Overview of previous posts here
The social cost economists were only one of the networks and tactics used by the industry. An example of other lobbying is found in the work of James T. Bennett and Thomas J. Di Lorenzo for the Atlas Economic Research Foundation (nowadays the Atlas network)
James T. Bennett, author of CancerScam: The Diversion of Federal Cancer Funds to Politics (co-author: Thomas J. Di Lorenzo) wrote a letter in 1995 to R.J. Reynolds
Again, we see a think tank operating as a front for a tobacco funded book. And while the authors are not part of the social cost economist, just like the economists the authors both are ... libertarians active in numerous think tanks
James T. Bennett is/was associated with the Ludwig von Mises Institute, the Virginia Institute for Public Policy, the John Locke Institute and currently is on the advisory board of the global warming denying Committee for a Constructive Tomorrow
Thomas J. Di Lorenzo from his side has ties with the Independent Institute, Capital Research Center, the Ludwig from Mises Institute, the Property and Freedom Society, the Heartland Institute, the National Center for Policy Analysis, and the Committee for a Constructive Tomorrow
Or in other words: the authors are active in the same kind of thinks as the social cost economists... And both have been working at George Mason University, just like the core-members of the economists network. Something seems rotten there.

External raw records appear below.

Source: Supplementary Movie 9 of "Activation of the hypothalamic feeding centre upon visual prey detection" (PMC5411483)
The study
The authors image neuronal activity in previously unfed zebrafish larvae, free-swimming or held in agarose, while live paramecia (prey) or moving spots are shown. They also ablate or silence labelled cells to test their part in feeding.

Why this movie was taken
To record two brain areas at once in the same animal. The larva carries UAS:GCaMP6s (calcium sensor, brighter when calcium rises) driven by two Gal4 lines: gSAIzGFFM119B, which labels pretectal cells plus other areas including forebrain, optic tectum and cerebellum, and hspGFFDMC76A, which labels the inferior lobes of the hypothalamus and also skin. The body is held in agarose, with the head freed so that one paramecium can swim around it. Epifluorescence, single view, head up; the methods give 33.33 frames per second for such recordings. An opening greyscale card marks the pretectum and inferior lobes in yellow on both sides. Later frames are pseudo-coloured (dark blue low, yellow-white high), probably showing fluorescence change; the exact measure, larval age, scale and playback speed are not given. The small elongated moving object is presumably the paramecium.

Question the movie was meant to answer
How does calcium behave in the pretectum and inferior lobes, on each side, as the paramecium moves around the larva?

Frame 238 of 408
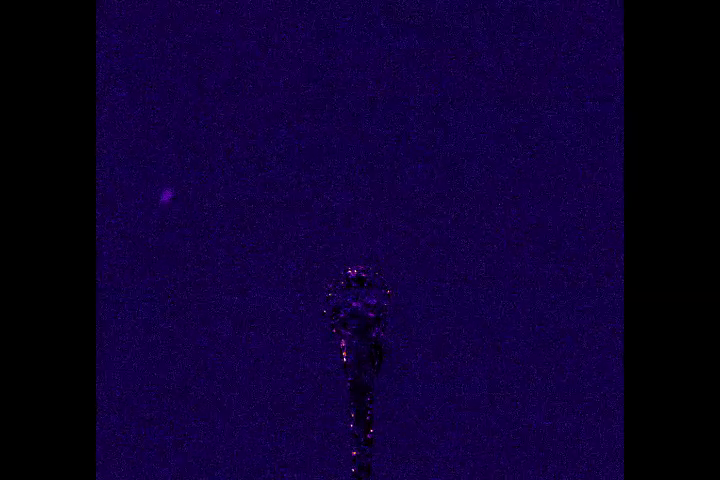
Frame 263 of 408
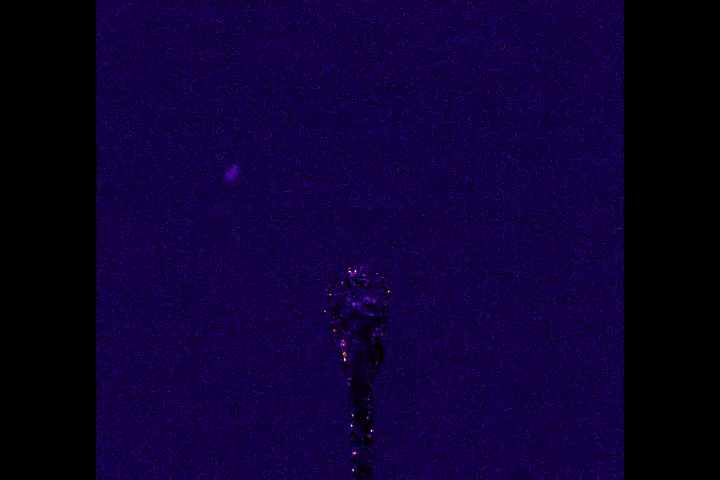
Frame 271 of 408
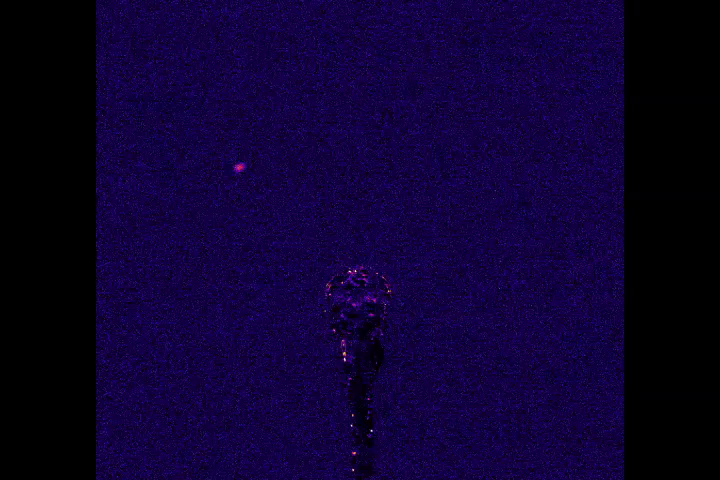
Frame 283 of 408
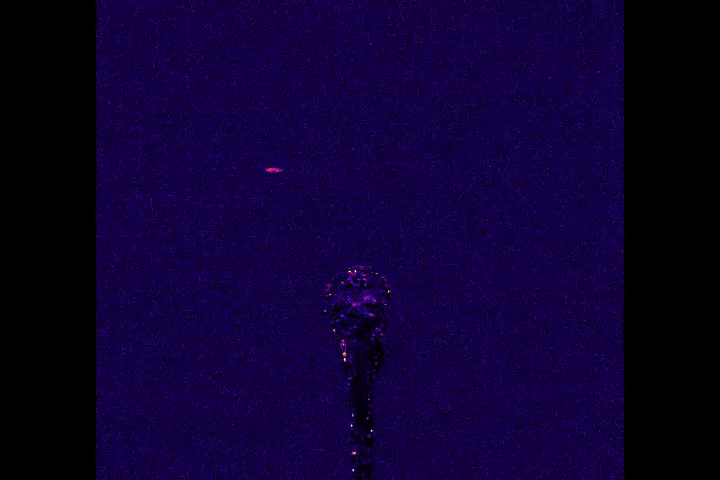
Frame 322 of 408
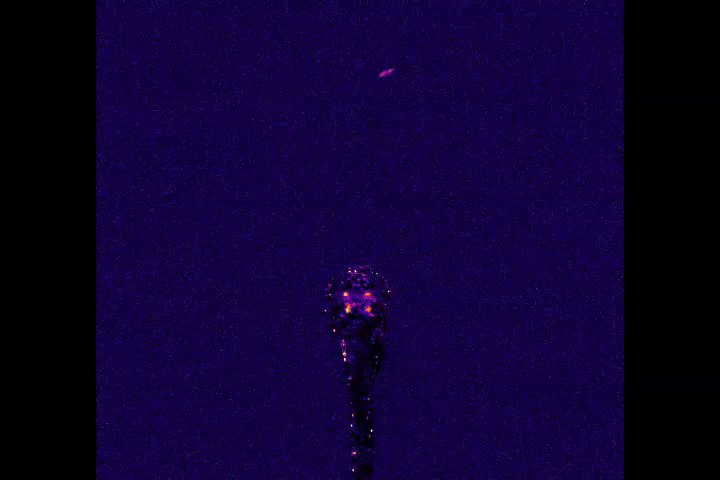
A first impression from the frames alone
The joint response starts about 20 frames after closest approach and fastest angular motion, while prey is already receding. Frames: the prey is nearest at about 287-289. Its bearing sweeps fastest around 283-291, judged from its positions in the sheets. The joint rise begins at 309-310, near the midline crossing at 311, with the prey moving away. Inference: this separates two explanations that the notes partly merge. Either frontal (possibly binocular) position triggers the response, or it is a delayed or accumulated response to the earlier near, fast pass, about 0.6-0.7 s later if movie frames match camera frames. One pass cannot tell them apart. If the frontal reading holds, an approaching or enlarging image was not needed at onset.

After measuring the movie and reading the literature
Brain response rises when prey is ahead
In one held zebrafish larva, two feeding-related brain areas lit up together as the prey crossed straight ahead while already moving away, and in five further prey passes the responses also began with prey roughly in front, sometimes before and sometimes after its nearest point.

Cause cannot be tested here: no movie stops, reverses or jumps the prey. What can be asked is where prey is when the brain response begins.

In the main movie, a held larva watches one paramecium swim in from its left, pass ahead and leave. The prey is nearest at frame 287 and sweeps fastest at 288. All four regions, the pretectum and inferior lobe on each side, begin their steep rise at 307-311, with prey almost straight ahead and receding. Control regions of hindbrain, eye and body stay flat, the colour scale is not saturated, and no repeated frame or keyframe lies at onset. One region of four does not fit a clean joint onset: the right pretectal area climbs slowly while prey is still on the left, starting before nearest approach. Most of this lies just behind the marked region, probably in anterior tectum.

The reader was right that one pass cannot separate frontal position from a delayed reply to the near pass. Five further passes in three companion movies help. Using one onset rule for whole tracks, the 20% point of the rise fell within 27 degrees of the midline in 6 of 6 passes and 14 of 14 regions. Lags from nearest approach ran from -56 to +50 frames. Two passes began before nearest approach, so a fixed delay after it fails as a general account; it remains possible for the main pass alone. Prey was receding in 4 of 6, so approach was not needed in those.

Some measurements go against a simple rule. At a stricter 10% point, 4 of 14 regions start outside 28 degrees. In the first pass of Movie 4, the right pretectum does much of its rising with prey to the side, although the traces dip abruptly there. In Movie 2, prey receding through the frontal-left field late on draws no second rise. The sector limit was set after seeing the data, passes are few, and the number of larvae is unknown.

The source paper already holds the main answer. It says prey in front evokes the lobe response regardless of movement direction and plots frontal preference in intact fish. After one-sided ablation, the intact side prefers prey about 10-50 degrees to the opposite side, so "straight ahead" may be where two side fields meet. Virtual-hunting studies also place hunting onset near or just past the midline.

Verdict: the timing is real; frontal position is the better-supported account, already published in pooled form. What remains new is a small timing detail.

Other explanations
1. Fixed delay after the near, fast pass, as a general account: about 5%. FOR: main (+20 to +24), S4 pass 2 and S5 pass 2 (+11 to +20) have similar lags. AGAINST: S2 and S4 pass 1 begin 29-61 frames before nearest approach. For the main pass alone, not excluded: about 15%.
2. Lateral evidence accumulating, then released in front: about 25% as a contributor. FOR: right-side rise with prey on the left in main (13.2 against 4.3 on the left) and S4 pass 2 (4.7 against 1.4). AGAINST: S5 pass 2 shows equal small rises (1.6, 1.6); main lobes barely change (1.8, -0.2); in main it looks largely tectal. Needs stopped or jumped spots; cannot be run.
3. Sensor and circuit lag, so the real trigger lies a few degrees before the midline in the main movie: about 60% as a modifier. S6 shows a rise within a few movie frames of the spot appearing, but for a different stimulus.
4. Eye or body movement drive: about 10%. FOR: movement at 301. AGAINST: 6 of 7 similar movements without the rise; the paper says responses need no eye convergence.
5. Video or colour artefact: under 3%.

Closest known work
PMC5411483 (source, opened): nearest. Same cells and stimulus; already reports frontal preference independent of prey direction. Left as new: only the onset times against nearest approach in 6 passes.
PMC6783268 (passages opened): hunting began most often once the spot had crossed the midline moving nose-to-tail. Differs: behaviour, another pretectal population.
PMC4386024 (passages opened): convergent saccades at median azimuth -5.56 deg for spots swept at constant speed. Differs: tectum and behaviour, not lobes.
PMC9928868 (review, passages opened): frontal detection and binocular capture zone.
PMC6884480, PMC7550190, PMC4281881: search results only, not opened.

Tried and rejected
Fixed delay as a general rule (lags -56 to +50 frames). Duplicate frames, keyframes near onset, saturation. Movement as sufficient cause. My first onset test, because its baselines were hand-chosen; with an early baseline, right pretectum, left pretectum and right lobe crossed threshold at frames 217-243 in the main movie. For left pretectum and right lobe this is small drift (their 10% points are 307 and 311); the right pretectal rise is real. S5 pass 1 nearest approach is approximate: the prey marker vanishes at frames 129-145 beside the fish.

The industry paid the Atlas Economic Association in 1995 for the book CancerScam, but a year before it also paid $5000 to the Independent Institute for work done by Thomas J. Di Lorenzo, as this letter by the its president Donald J.Theroux demonstrates
And this is how think tanks became one blur of economists/lobbyists, the same think tanks that became the ideological basis for a big part of the American GOP in the early 21st century.